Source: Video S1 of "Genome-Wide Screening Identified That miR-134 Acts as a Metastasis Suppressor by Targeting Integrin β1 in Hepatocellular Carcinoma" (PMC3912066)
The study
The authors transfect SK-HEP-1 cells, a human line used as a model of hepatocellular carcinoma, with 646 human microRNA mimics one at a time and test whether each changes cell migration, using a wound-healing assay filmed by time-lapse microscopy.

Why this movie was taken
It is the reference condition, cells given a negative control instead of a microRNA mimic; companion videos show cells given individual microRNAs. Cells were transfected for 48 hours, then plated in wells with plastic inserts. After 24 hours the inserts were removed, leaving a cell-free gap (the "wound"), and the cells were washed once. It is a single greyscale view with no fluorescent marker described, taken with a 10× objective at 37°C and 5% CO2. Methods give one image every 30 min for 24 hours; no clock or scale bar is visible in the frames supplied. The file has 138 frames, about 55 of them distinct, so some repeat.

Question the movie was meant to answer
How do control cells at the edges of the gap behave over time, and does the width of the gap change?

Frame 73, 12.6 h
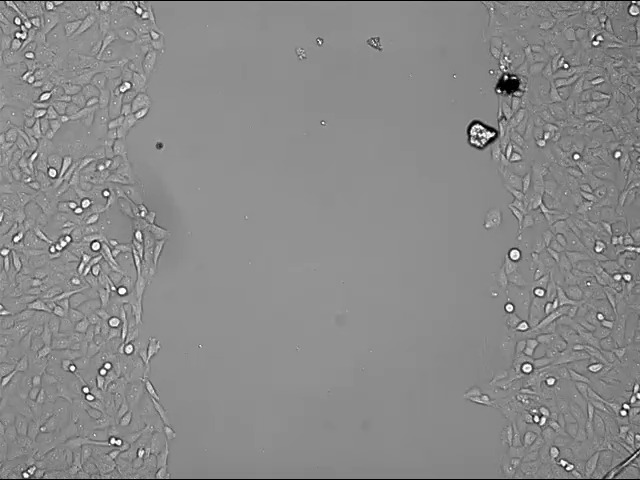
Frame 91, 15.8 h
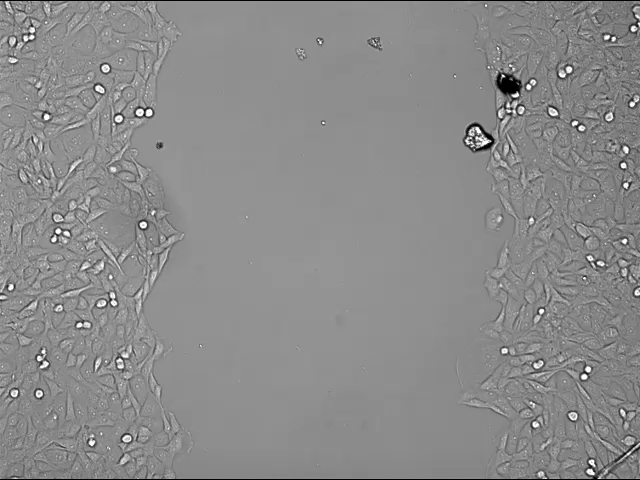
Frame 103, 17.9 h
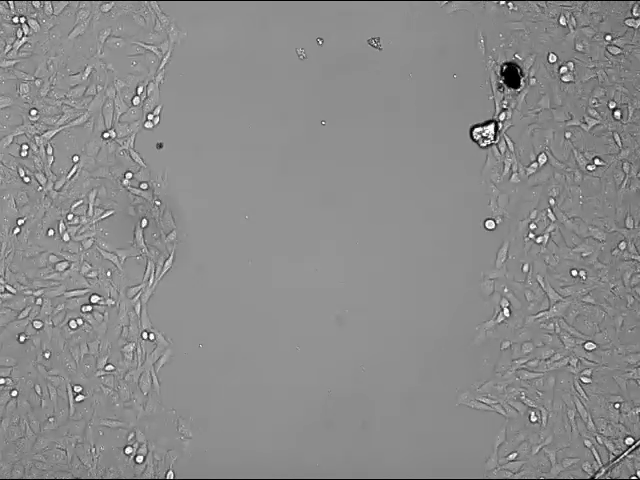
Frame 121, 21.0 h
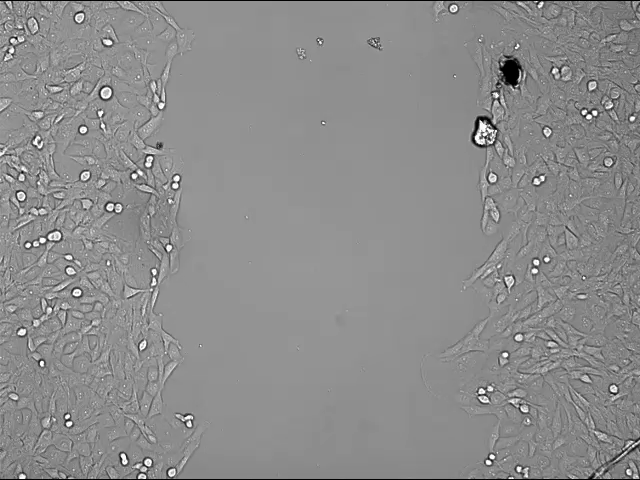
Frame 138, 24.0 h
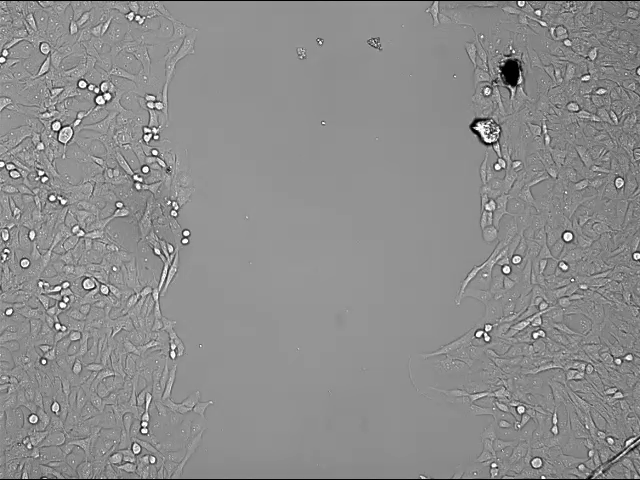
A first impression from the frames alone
A flat fan-shaped cell with no visible division overtakes the pointed leader. Seen: a very flat cell with a smooth curved edge appears above the pointed tip at about 10.5 h, draws level by about 16 h and leads to the end. Cells at the pointed tip round and divide repeatedly while that tip stalls. No rounding of the fan cell is seen in about 13 h. Inference: the best leader may be a cell in a distinct state (long interphase, cell-cycle arrested, polyploid, or unusually high Rac/Arp2/3 activity), so leadership may go to cells that do not stop to divide. Division may not be the cause, because the old tip also stays still for hours after its daughters respread.

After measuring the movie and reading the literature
A giant flat cell takes over the lead
In one control film of liver-tumour cells filling a gap, one very large, thin cell slides past an older pointed group and leads for the last eight hours without visibly dividing, but most of the older group's long stall comes when none of its tip cells is dividing, so a pause for division does not account for that stall.

The event is real, but it is one cell in one control movie. At the lower right edge a very thin cell with a smooth curved front becomes clear at frame 61 (10.5 h), beside a pointed multicellular outgrowth. Its front moves from x=497 to 409 px in 12.6 h at a steady 6.8 px/h, passes the tip at about frame 91 (15.8 h), and leads to the end. Compression hides the arc at times, notably frames 103-105, but granules in the cell centre move smoothly through every distinct frame inspected and nothing there rounds up. A single undivided cell is therefore very likely. Its outlined area, 1,100-2,200 px2, is about 6-12 times the median of 116 segments in the neighbouring sheet (180 px2), with an uncertain rear border.

What this means is untested: nuclei, cell cycle, actin and ploidy are unlabelled, and one fan cannot show who becomes a leader. The proposed link to division is not supported. Three tip divisions were seen, at frames 55, 61-63 and 117-123. The first two overlap a hold of about 2.5 h, which favours the proposal. The much longer stall, frames 75-123, has no tip division for its first seven hours, and the tip advances after the last one. So division does not account for most of the stall, though it may have contributed earlier. Thirteen hours without division is also unremarkable for a cultured cell.

I tested the wider idea by aligning front movement to rounding events. In the control, advance in the next 2 h was 3.8 px against 5.35 px at random positions (44 events), inside the random range of 3.45-7.59; miR-134 showed the opposite direction, also inside its range. A band test was null. Segmentation is imperfect, so a small cost of division remains possible. Two cases picked by eye show the front holding through division: one on the left edge, and one in miR-891a where an undivided companion was foremost.

My inference is that a large, well-spread cell found free space and kept a broad protrusion going. No similar takeover was seen in the sampled parts of the two other movies.

The source paper reports population migration, not leaders; Figures 1 and 5 were opened. Large leaders with broad lamellipodia are known (PMC4776176; PMC6110746), and cell-cycle delay as a cause of leadership is published for epithelium (PMC9091983). What remains is one filmed example of a known kind.

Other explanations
(1) Non-dividing state (long interphase, arrest, p21-high) causes leadership: about 12%. For: no rounding in 13 h; published in other epithelia; small non-significant drop in front advance after rounding. Against: n=1; tip stall mostly free of division; 13 h is shorter than a typical cultured-cell cycle (general knowledge), so not dividing is unremarkable. (2) Polyploid or binucleate giant cell, as a description compatible with the best explanation: about 35%. For: outline about 6-12 times the median segment, large nucleus-like body at f61. Against: DNA not labelled; thin spreading alone enlarges area. Figure 5 shows multinucleate cells in control Huh-7, but its two control SK-HEP-1 cells have one nucleus each. (3) Succession of cells or shared lamella: about 10%. Against: one granule cluster moves smoothly. For: arc lost or fragmentary at f97-109, spindle cells overlap the upper edge from f115, rear border unclear. (4) Pulling by followers elects the new leader: about 18% (may contribute). Streaming cells lie behind; forces unmeasured. (5) Encoding or drift artefact: under 3%; fixed debris stays put while the arc moves steadily.

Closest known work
Nearest opened: PMC4776176 (passages): endothelial leaders are larger than monolayer cells, with active lamellipodia and about twice the free perimeter of other edge cells. Same phenotype; differs in not following (in the passages read) one leader overtaking another or its divisions. PMC9091983 (passages; commentary): leaders are flattened with raised Rac1; p21-dependent CDK inhibition and cell-cycle delay instruct leaders; it also cites cytokinesis-impaired leading cells in epicardium. So the first reader's hypothesis is already published for epithelium. PMC5437311 (passages): purified lung-cancer leaders grow more slowly and about 70% have mitotic defects, but cell-cycle profiles do not differ without starvation. PMC6110746 (passages): MDCK leaders with large lamellipodia; additional leaders arise from existing outgrowths. PMC12374962 (opening only): migration and invasion of polyploid giant cancer cells with daughter cells. Left as new: only one filmed example in SK-HEP-1 of a giant flat cell replacing a dividing multicellular tip.

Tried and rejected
Band-by-band front advance against rounding: loses the thin fan, fragments tracks, fooled by debris at right y 30-150, fails on miR-891a (negative advances); weak support only. Event-aligned front test, excluding debris and fan zones: inconclusive, small non-significant drop after rounding in the control; miR-891a not run because segmentation failed. Tracing the fan before f57: inconclusive. An earlier size comparison with one hand-drawn neighbour was replaced by 116 watershed segments. A micrometre speed was dropped for lack of a scale bar. Searches for FUCCI or leader switching at division gave no direct test of leader loss at mitosis in a sheet.
------------
• **PROBLEM REQUIREMENTS**: Set down all records verbatim, omitting images.

• **REPLY**:
Source: Video S1 of "Genome-Wide Screening Identified That miR-134 Acts as a Metastasis Suppressor by Targeting Integrin β1 in Hepatocellular Carcinoma" (PMC3912066)
The study
The authors transfect SK-HEP-1 cells, a human line used as a model of hepatocellular carcinoma, with 646 human microRNA mimics one at a time and test whether each changes cell migration, using a wound-healing assay filmed by time-lapse microscopy.

Why this movie was taken
It is the reference condition, cells given a negative control instead of a microRNA mimic; companion videos show cells given individual microRNAs. Cells were transfected for 48 hours, then plated in wells with plastic inserts. After 24 hours the inserts were removed, leaving a cell-free gap (the "wound"), and the cells were washed once. It is a single greyscale view with no fluorescent marker described, taken with a 10× objective at 37°C and 5% CO2. Methods give one image every 30 min for 24 hours; no clock or scale bar is visible in the frames supplied. The file has 138 frames, about 55 of them distinct, so some repeat.

Question the movie was meant to answer
How do control cells at the edges of the gap behave over time, and does the width of the gap change?

Frame 73, 12.6 h
Frame 91, 15.8 h
Frame 103, 17.9 h
Frame 121, 21.0 h
Frame 138, 24.0 h
A first impression from the frames alone
A flat fan-shaped cell with no visible division overtakes the pointed leader. Seen: a very flat cell with a smooth curved edge appears above the pointed tip at about 10.5 h, draws level by about 16 h and leads to the end. Cells at the pointed tip round and divide repeatedly while that tip stalls. No rounding of the fan cell is seen in about 13 h. Inference: the best leader may be a cell in a distinct state (long interphase, cell-cycle arrested, polyploid, or unusually high Rac/Arp2/3 activity), so leadership may go to cells that do not stop to divide. Division may not be the cause, because the old tip also stays still for hours after its daughters respread.

After measuring the movie and reading the literature
A giant flat cell takes over the lead
In one control film of liver-tumour cells filling a gap, one very large, thin cell slides past an older pointed group and leads for the last eight hours without visibly dividing, but most of the older group's long stall comes when none of its tip cells is dividing, so a pause for division does not account for that stall.

The event is real, but it is one cell in one control movie. At the lower right edge a very thin cell with a smooth curved front becomes clear at frame 61 (10.5 h), beside a pointed multicellular outgrowth. Its front moves from x=497 to 409 px in 12.6 h at a steady 6.8 px/h, passes the tip at about frame 91 (15.8 h), and leads to the end. Compression hides the arc at times, notably frames 103-105, but granules in the cell centre move smoothly through every distinct frame inspected and nothing there rounds up. A single undivided cell is therefore very likely. Its outlined area, 1,100-2,200 px2, is about 6-12 times the median of 116 segments in the neighbouring sheet (180 px2), with an uncertain rear border.

What this means is untested: nuclei, cell cycle, actin and ploidy are unlabelled, and one fan cannot show who becomes a leader. The proposed link to division is not supported. Three tip divisions were seen, at frames 55, 61-63 and 117-123. The first two overlap a hold of about 2.5 h, which favours the proposal. The much longer stall, frames 75-123, has no tip division for its first seven hours, and the tip advances after the last one. So division does not account for most of the stall, though it may have contributed earlier. Thirteen hours without division is also unremarkable for a cultured cell.

I tested the wider idea by aligning front movement to rounding events. In the control, advance in the next 2 h was 3.8 px against 5.35 px at random positions (44 events), inside the random range of 3.45-7.59; miR-134 showed the opposite direction, also inside its range. A band test was null. Segmentation is imperfect, so a small cost of division remains possible. Two cases picked by eye show the front holding through division: one on the left edge, and one in miR-891a where an undivided companion was foremost.

My inference is that a large, well-spread cell found free space and kept a broad protrusion going. No similar takeover was seen in the sampled parts of the two other movies.

The source paper reports population migration, not leaders; Figures 1 and 5 were opened. Large leaders with broad lamellipodia are known (PMC4776176; PMC6110746), and cell-cycle delay as a cause of leadership is published for epithelium (PMC9091983). What remains is one filmed example of a known kind.

Other explanations
(1) Non-dividing state (long interphase, arrest, p21-high) causes leadership: about 12%. For: no rounding in 13 h; published in other epithelia; small non-significant drop in front advance after rounding. Against: n=1; tip stall mostly free of division; 13 h is shorter than a typical cultured-cell cycle (general knowledge), so not dividing is unremarkable. (2) Polyploid or binucleate giant cell, as a description compatible with the best explanation: about 35%. For: outline about 6-12 times the median segment, large nucleus-like body at f61. Against: DNA not labelled; thin spreading alone enlarges area. Figure 5 shows multinucleate cells in control Huh-7, but its two control SK-HEP-1 cells have one nucleus each. (3) Succession of cells or shared lamella: about 10%. Against: one granule cluster moves smoothly. For: arc lost or fragmentary at f97-109, spindle cells overlap the upper edge from f115, rear border unclear. (4) Pulling by followers elects the new leader: about 18% (may contribute). Streaming cells lie behind; forces unmeasured. (5) Encoding or drift artefact: under 3%; fixed debris stays put while the arc moves steadily.

Closest known work
Nearest opened: PMC4776176 (passages): endothelial leaders are larger than monolayer cells, with active lamellipodia and about twice the free perimeter of other edge cells. Same phenotype; differs in not following (in the passages read) one leader overtaking another or its divisions. PMC9091983 (passages; commentary): leaders are flattened with raised Rac1; p21-dependent CDK inhibition and cell-cycle delay instruct leaders; it also cites cytokinesis-impaired leading cells in epicardium. So the first reader's hypothesis is already published for epithelium. PMC5437311 (passages): purified lung-cancer leaders grow more slowly and about 70% have mitotic defects, but cell-cycle profiles do not differ without starvation. PMC6110746 (passages): MDCK leaders with large lamellipodia; additional leaders arise from existing outgrowths. PMC12374962 (opening only): migration and invasion of polyploid giant cancer cells with daughter cells. Left as new: only one filmed example in SK-HEP-1 of a giant flat cell replacing a dividing multicellular tip.

Tried and rejected
Band-by-band front advance against rounding: loses the thin fan, fragments tracks, fooled by debris at right y 30-150, fails on miR-891a (negative advances); weak support only. Event-aligned front test, excluding debris and fan zones: inconclusive, small non-significant drop after rounding in the control; miR-891a not run because segmentation failed. Tracing the fan before f57: inconclusive. An earlier size comparison with one hand-drawn neighbour was replaced by 116 watershed segments. A micrometre speed was dropped for lack of a scale bar. Searches for FUCCI or leader switching at division gave no direct test of leader loss at mitosis in a sheet.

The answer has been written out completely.